The Shift from Static QA to Longitudinal Evolution
Traditional medical AI benchmarks rely on fixed-input question answering, which fails to capture the reality of clinical practice. In a real-world setting, a doctor agent must interactively gather evidence, order examinations, and consult with others before finalizing a diagnosis. MedEvoEval introduces an executable, longitudinal evaluation framework designed to measure how these agents evolve through memory, retrieval, and reflection over time.
Core Components of the MedEvoEval Framework
MedEvoEval uses action-gated simulated outpatient episodes to create a realistic testing environment. Key features include:
- Role-Specific Views: Each case is segmented into distinct patient, examination, and manager perspectives, forcing the agent to navigate information access.

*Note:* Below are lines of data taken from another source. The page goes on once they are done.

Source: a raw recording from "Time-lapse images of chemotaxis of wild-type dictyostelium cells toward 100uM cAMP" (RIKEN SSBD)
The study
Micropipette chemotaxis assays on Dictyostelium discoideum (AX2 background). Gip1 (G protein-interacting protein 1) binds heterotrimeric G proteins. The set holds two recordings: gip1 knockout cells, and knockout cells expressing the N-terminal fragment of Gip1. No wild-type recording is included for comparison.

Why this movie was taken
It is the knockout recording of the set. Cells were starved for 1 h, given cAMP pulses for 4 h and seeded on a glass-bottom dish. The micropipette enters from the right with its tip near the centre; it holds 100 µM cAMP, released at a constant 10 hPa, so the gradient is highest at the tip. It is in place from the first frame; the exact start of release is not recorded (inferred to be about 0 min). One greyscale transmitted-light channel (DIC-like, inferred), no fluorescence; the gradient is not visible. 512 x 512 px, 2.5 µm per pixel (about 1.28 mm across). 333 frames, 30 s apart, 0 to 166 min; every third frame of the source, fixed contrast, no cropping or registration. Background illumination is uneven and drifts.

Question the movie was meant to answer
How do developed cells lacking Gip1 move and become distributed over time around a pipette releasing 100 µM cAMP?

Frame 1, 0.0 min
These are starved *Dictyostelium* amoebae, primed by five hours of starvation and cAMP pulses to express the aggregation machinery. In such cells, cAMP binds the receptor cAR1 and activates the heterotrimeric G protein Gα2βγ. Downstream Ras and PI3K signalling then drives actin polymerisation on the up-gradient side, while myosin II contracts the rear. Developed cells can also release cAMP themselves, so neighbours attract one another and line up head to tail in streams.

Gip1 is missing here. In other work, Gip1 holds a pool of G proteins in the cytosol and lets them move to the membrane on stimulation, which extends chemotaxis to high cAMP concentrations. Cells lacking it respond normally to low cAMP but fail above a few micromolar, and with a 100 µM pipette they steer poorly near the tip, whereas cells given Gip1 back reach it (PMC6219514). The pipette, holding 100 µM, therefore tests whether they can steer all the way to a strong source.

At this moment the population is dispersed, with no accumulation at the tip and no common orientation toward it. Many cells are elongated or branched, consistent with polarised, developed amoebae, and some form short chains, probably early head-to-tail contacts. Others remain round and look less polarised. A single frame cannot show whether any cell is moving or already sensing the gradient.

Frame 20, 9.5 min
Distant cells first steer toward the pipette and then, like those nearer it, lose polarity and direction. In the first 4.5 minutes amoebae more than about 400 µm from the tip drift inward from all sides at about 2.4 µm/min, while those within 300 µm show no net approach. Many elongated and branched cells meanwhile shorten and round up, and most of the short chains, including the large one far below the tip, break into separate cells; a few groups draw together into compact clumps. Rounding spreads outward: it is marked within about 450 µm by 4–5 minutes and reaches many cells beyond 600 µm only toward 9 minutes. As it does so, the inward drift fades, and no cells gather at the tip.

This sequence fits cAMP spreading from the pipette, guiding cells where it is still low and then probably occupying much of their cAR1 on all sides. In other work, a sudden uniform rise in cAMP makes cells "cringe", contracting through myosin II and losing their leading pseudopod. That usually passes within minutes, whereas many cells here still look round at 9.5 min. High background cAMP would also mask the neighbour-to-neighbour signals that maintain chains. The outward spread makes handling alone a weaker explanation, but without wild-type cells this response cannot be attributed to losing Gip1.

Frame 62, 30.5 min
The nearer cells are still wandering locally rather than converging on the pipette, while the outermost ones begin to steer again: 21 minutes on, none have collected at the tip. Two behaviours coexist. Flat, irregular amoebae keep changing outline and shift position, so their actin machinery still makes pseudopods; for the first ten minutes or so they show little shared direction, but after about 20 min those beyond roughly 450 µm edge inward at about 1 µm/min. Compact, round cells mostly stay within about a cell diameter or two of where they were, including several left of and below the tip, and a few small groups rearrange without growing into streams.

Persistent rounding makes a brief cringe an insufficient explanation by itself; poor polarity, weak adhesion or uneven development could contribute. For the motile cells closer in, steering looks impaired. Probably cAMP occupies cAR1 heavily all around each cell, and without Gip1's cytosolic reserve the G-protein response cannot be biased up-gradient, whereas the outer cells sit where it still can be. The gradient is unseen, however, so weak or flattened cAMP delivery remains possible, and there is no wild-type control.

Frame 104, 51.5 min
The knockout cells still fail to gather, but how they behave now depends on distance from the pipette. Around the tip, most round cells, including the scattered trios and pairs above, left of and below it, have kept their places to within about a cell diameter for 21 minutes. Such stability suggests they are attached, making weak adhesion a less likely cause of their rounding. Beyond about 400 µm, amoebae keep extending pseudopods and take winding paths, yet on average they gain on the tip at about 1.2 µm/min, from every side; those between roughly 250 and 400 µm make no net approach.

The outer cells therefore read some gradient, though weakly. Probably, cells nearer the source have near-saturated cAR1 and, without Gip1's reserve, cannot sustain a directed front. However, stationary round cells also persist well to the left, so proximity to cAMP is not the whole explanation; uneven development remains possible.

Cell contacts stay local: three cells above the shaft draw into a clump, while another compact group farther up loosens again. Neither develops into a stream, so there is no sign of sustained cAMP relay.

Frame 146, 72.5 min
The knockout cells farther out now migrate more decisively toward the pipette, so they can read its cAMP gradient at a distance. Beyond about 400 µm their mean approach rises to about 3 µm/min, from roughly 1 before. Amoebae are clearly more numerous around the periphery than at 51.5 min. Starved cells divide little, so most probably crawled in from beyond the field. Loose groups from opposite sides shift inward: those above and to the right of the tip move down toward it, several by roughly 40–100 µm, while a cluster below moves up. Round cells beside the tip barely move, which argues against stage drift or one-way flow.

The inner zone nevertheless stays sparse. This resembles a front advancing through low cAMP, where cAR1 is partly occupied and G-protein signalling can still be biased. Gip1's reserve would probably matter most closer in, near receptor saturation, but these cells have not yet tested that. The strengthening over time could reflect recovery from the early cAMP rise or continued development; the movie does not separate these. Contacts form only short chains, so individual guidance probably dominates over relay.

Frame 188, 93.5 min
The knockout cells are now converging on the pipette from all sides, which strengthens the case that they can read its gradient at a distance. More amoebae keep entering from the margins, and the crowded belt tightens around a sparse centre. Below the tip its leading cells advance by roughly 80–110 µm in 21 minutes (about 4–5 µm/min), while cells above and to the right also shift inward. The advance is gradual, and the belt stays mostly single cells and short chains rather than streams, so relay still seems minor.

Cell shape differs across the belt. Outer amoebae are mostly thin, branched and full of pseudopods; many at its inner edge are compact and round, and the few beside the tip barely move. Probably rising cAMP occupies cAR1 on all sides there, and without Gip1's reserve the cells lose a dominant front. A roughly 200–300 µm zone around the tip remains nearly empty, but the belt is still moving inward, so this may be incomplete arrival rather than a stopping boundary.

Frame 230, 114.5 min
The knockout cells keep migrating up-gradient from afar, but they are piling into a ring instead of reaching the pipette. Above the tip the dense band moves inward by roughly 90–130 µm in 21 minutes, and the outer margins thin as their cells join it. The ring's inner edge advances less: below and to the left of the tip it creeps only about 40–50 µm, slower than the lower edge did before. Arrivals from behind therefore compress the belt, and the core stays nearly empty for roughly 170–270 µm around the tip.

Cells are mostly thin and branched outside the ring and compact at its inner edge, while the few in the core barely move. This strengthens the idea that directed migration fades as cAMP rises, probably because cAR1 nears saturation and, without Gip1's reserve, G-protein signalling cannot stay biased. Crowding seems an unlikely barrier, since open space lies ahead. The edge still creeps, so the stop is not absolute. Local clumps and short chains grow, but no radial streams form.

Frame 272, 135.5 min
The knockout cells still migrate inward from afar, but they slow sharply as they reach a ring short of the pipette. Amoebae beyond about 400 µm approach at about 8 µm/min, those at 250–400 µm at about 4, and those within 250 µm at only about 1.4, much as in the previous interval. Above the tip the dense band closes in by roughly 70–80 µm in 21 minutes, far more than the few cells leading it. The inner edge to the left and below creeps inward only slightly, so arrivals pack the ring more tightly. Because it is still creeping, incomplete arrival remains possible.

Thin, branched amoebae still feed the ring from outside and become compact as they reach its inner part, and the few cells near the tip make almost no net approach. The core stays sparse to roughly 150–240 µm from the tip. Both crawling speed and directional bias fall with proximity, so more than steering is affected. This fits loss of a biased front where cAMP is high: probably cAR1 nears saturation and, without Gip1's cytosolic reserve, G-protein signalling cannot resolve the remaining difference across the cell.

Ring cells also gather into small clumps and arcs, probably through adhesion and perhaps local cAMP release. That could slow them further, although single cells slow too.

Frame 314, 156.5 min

- Action-Gated Evidence: Information is only revealed when the agent performs a valid action, preventing the model from "cheating" by accessing the full case file prematurely.

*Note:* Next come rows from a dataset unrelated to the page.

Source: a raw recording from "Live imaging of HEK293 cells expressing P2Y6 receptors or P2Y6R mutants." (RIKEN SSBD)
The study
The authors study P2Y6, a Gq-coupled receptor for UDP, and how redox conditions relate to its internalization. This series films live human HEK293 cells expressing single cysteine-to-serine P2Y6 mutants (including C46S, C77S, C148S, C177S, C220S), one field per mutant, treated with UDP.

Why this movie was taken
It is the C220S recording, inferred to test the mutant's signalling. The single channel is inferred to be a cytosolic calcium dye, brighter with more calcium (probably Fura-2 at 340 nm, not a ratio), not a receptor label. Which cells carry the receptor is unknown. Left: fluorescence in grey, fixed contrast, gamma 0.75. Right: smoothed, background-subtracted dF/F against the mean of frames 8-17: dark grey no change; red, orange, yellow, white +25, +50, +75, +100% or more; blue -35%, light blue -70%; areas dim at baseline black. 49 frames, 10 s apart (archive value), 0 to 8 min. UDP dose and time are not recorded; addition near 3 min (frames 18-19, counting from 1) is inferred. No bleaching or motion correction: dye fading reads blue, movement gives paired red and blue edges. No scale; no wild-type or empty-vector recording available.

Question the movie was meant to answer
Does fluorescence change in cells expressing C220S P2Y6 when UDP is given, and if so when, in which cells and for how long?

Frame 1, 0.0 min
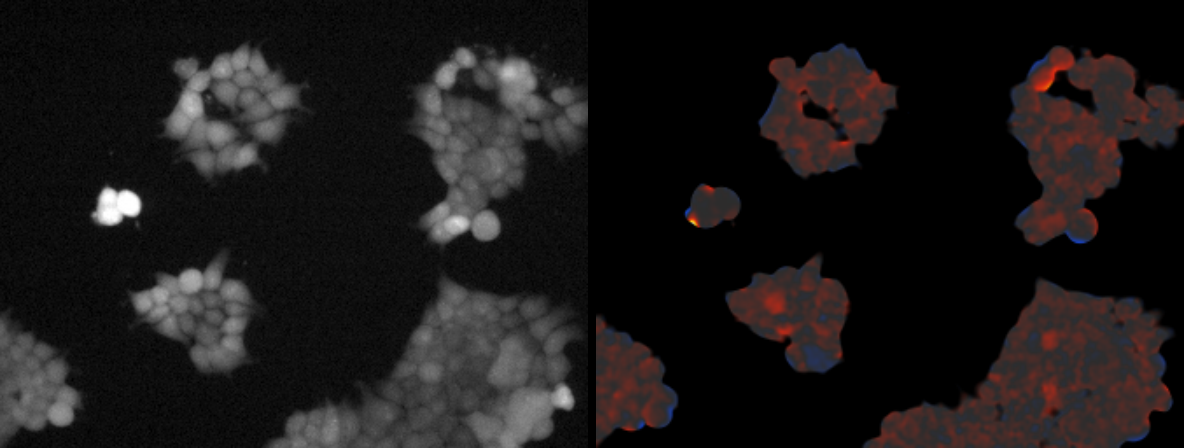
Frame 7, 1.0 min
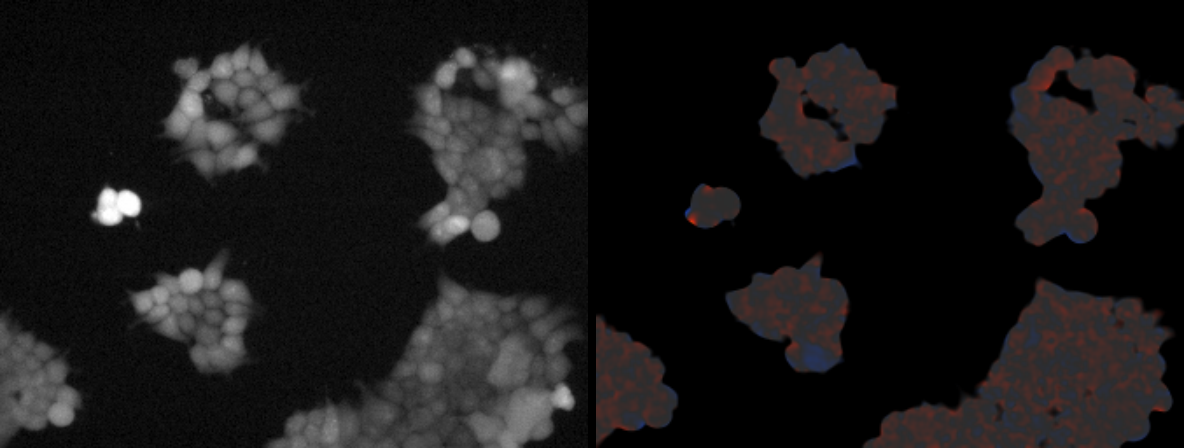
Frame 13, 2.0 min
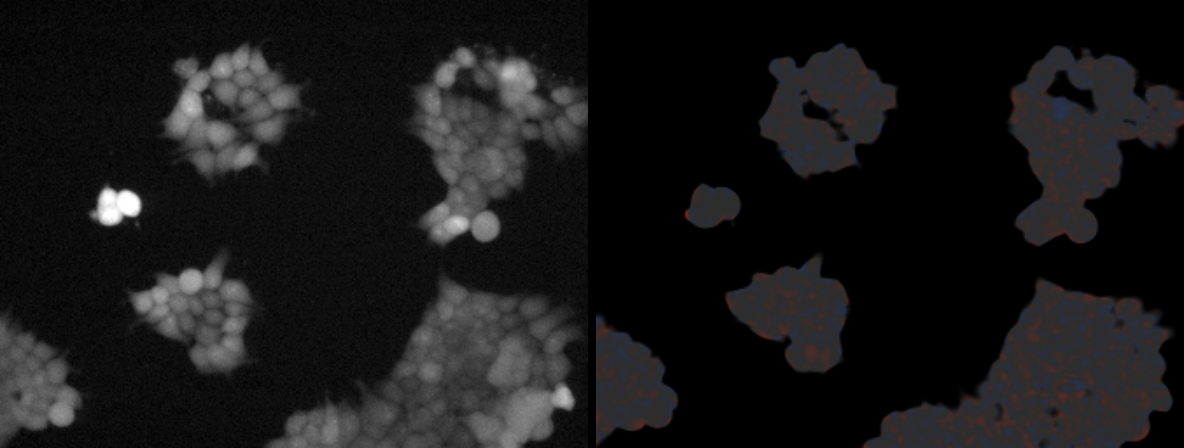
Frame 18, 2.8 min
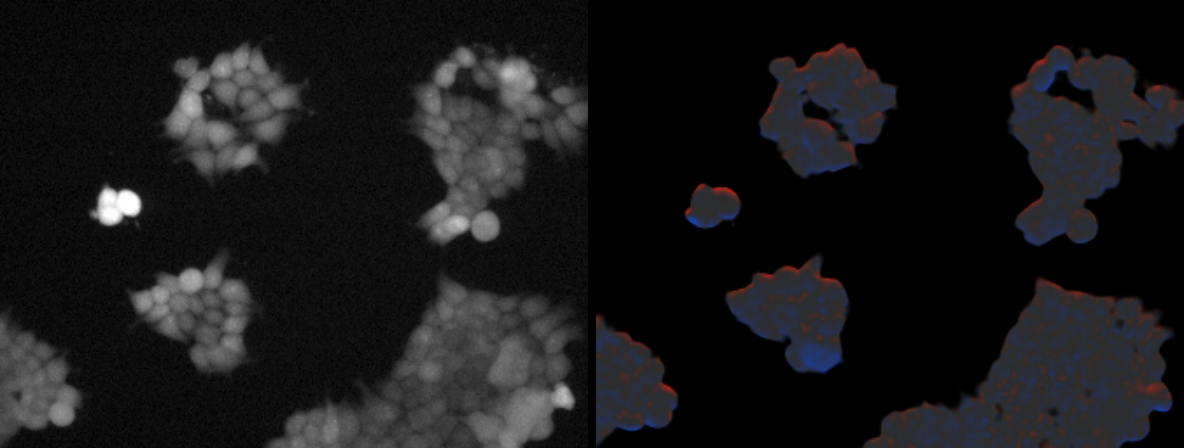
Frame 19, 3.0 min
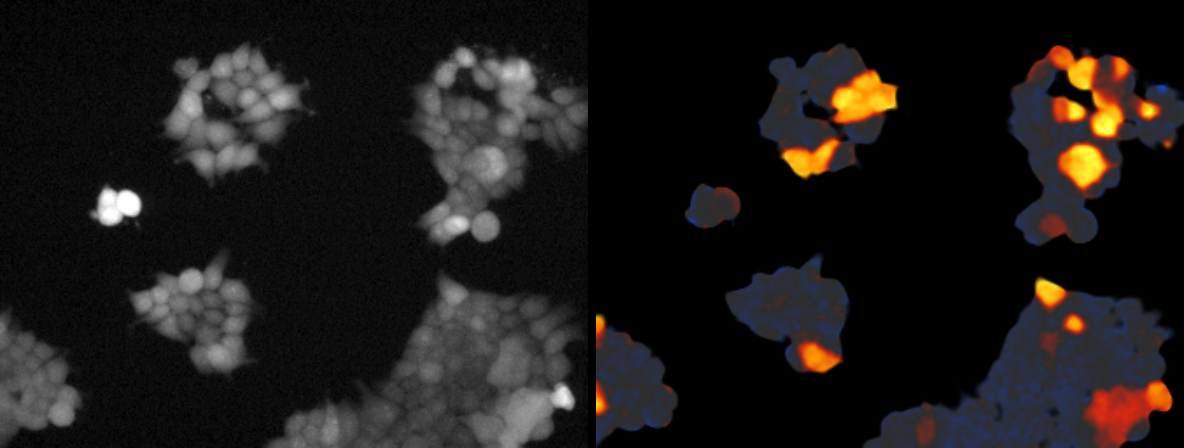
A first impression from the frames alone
Faint flickers before addition mark cells that later respond. Frames: besides the flasher, four weak patches raised before addition lie where responders appear later. They are the large-island interior cell (0.7 min; responds from 3.2 min), the foot cell (0.7-0.8 min; responds 3.0-3.3 min), the pair below the gap (1.3-1.5 min; responds 3.0 min) and the lower-lobe cell (1.5 min; weak response 3.0 min). Only about a sixth of the cell area responds, so repeated coincidence would be unlikely by chance. Inference: these cells may carry receptor that senses released nucleotide or is active without ligand, so resting flicker could act as a map of expression. Most flickers are only a few percent, matches are by eye, and a central small-island cell raised at 0.0-0.3 min never responds.

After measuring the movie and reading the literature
Cells flaring before UDP later respond to it
In four films of cells given mutant UDP receptors, all 18 cells (about 9 separate groups) that flared clearly before UDP later answered it, whereas the very faint flickers were an unreliable guide.

Two tests the idea needs cannot be run: no recording has a receptor label or vector control, and none has apyrase or antagonist. What follows is an association, measured in one field per mutant.

Before UDP is thought to arrive, a few C220S cells brighten briefly. The flasher is unmistakable: +43 to 47% at frame 11, then +59 to 66% at frame 19. The large-island interior cell and the left cell below the gap are also beyond noise; the foot cell is weak before and after; the lower-lobe cell is within its own wander. A never-responding cell starts 11-12% high and fades.

As a rule, faint flickers are unreliable. Pooled over four mutants, 136 of 434 sites of 2.5-6% lie on responders, with 162 expected, and inverted dips behave alike. Graded by cell, flicker size weakly favours responders in C220S and C46S but not in C148S or C77S. The responding area is 27% here, not a sixth, so accidental matches are easier.

Clear flares do better. Of 243 responders 18 flared by 10% or more; of 367 non-responders none. Neighbours are not independent, so I merged them: 9 of 9 groups sit on responders, chance about 0.0003, similar against nearby or brightness-matched cells. Six groups are in C46S; the other three fields give 3 of 3, chance about 0.05. At a 5% threshold two non-responders in C46S and two C177S cells also flicker. In C177S no cell responds and none of 205 flares by 10%.

Averaging or export is an unlikely cause: the association persists on pixels used without gamma removal, registration or smoothing. The 8-bit, single-wavelength export still hides any ratio.

The likely reading is that a working UDP receptor gives its host cell occasional calcium transients at rest. That is inference. Flares are a specific but insensitive sign, since 93% of responders showed none, and they do not mark the strongest responders. Generic excitability remains possible; C177S argues against it only weakly. Released nucleotide and ligand-free activity cannot be separated.

The nearest paper opened found P2Y6-dependent spontaneous oscillation in HeLa cells on silicone, absent with vector, unaffected by a P2Y6 antagonist and absent on glass. What is left as new is a HEK293, cysteine-mutant instance and a possible excess in C46S, 12 of 56 responders against 6 of 187, which needs replicate fields, wild type, tagged receptor, vector, apyrase and antagonist. The source paper could not be read.

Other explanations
1. Faint matches are chance, noise, start-of-movie drift and selection by eye: about 75% for most faint patches. For: 136 of 434 sites on responders, 162 expected, and inverted dips alike. Against: a weak graded trend in C220S and C46S (AUC 0.61 and 0.63), absent in C148S and C77S, and the interior and left gap cells, which exceed noise.

2. Excitability or dye bias: some cells release or report calcium more readily whatever the receptor. About 30%. For: no receptor label, single wavelength. Against: C177S shows neither flares nor responses (0 of 205), one field only; matching cells for brightness does not remove the association. Dye sensitivity beyond brightness is untested.

3. Ligand-free receptor activity versus nucleotide released by cells: not separable here, untested. C46S flare times spread over frames 4-11 and a few cells repeat, against one shared pulse. Neighbours often flare within 0-3 frames, but far-apart C46S cells differ by a median of only 2 frames too. A published HeLa test on silicone favours ligand-free activity.

4. Movement, debris or export: explains some site-level exceptions (a drifting speck), not whole-cell flares with <0.3 px drift; the association persists on pixels used without gamma removal, background subtraction, registration or smoothing.

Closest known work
PMC11817550 (opened; Cells 2025): HeLa cells transfected with mouse P2Y6 show spontaneous calcium oscillation without nucleotide in about 30% of cells on a silicone chamber; absent with control plasmid; lost in a G-protein-uncoupled mutant; not blocked by the P2Y6 antagonist MRS2578. Oscillating and non-oscillating cells both answer a P2Y6 agonist. Same: P2Y6-transfected cells active before agonist, Aquacosmos recording. Differs: HeLa, wild type, regular oscillation on soft substrate and NOT on glass; here HEK293, cysteine mutants, mostly single flares in 18 of 243 responders (3-21% by movie), substrate unrecorded. Left as new: only the HEK293 and cysteine-mutant instance, and a possible C46S excess.

PMC10489045 and PMC10322906 (search text only, a check, not opened): general ligand-free GPCR signalling.

PMC11045811 (search text only, a check, not opened): deleting inter-subunit disulfide bridges in the calcium-sensing receptor gives strong constitutive activity; loose analogy for C46S, different receptor class.

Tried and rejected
Faint-flicker overlap as a general rule: 136 of 434, below expectation, like inverted dips; graded by cell, two movies weakly for and two not. Matched filter for 3-frame events: z 3-6 is 19 of 35 against 12.3 expected; inverted events also enriched at z 4.5 and above, largely the dips beside flares; z>=6 is 23 of 26. Site-level exceptions to the >=10% rule, 3 of 27: C46S (153,192), a drifting speck; C77S (73,185), single-frame rise at a cell margin; C46S (25,85), jumpy; these readings are by eye. Flares marking the strongest responders: no, ranks run from 12th to 93rd percentile. One synchronous trigger: not supported. Single-field placement tests outside C46S: p 0.25, 0.07, 0.41. The C177S line in a check stopped on a script error; rerun in a check. Watershed cells are approximate; the two C77S cells flare in the same frame and may be one. Segmentation and flicker scoring used only frames 1-17, but scoring was not blind in the strict sense.

- Structured Traces: Every episode generates a detailed log linking observations, actions, final outputs, and manager scores. This allows developers to analyze process costs—such as unnecessary testing—that are often hidden by simple final-answer scoring.
Evaluating Agent Maturation
By providing 700 processed episodes, the framework enables researchers to perform longitudinal analysis on agent behavior. It specifically targets four critical areas of agent development:
- Memory Maturation: How well the agent stores and utilizes information from past encounters.
- Held-out Transfer: The ability to apply learned clinical reasoning to new, unseen patient cases.
- Update-Stage Response: How the agent adjusts its internal state or strategy based on feedback or new experience.
- Backward Retention: Ensuring that as the agent learns new information, it does not lose or degrade its ability to perform previously mastered tasks.
This framework provides a concrete, reproducible way to determine if an agent is truly improving through experience or merely memorizing data, offering a more rigorous standard for clinical AI deployment.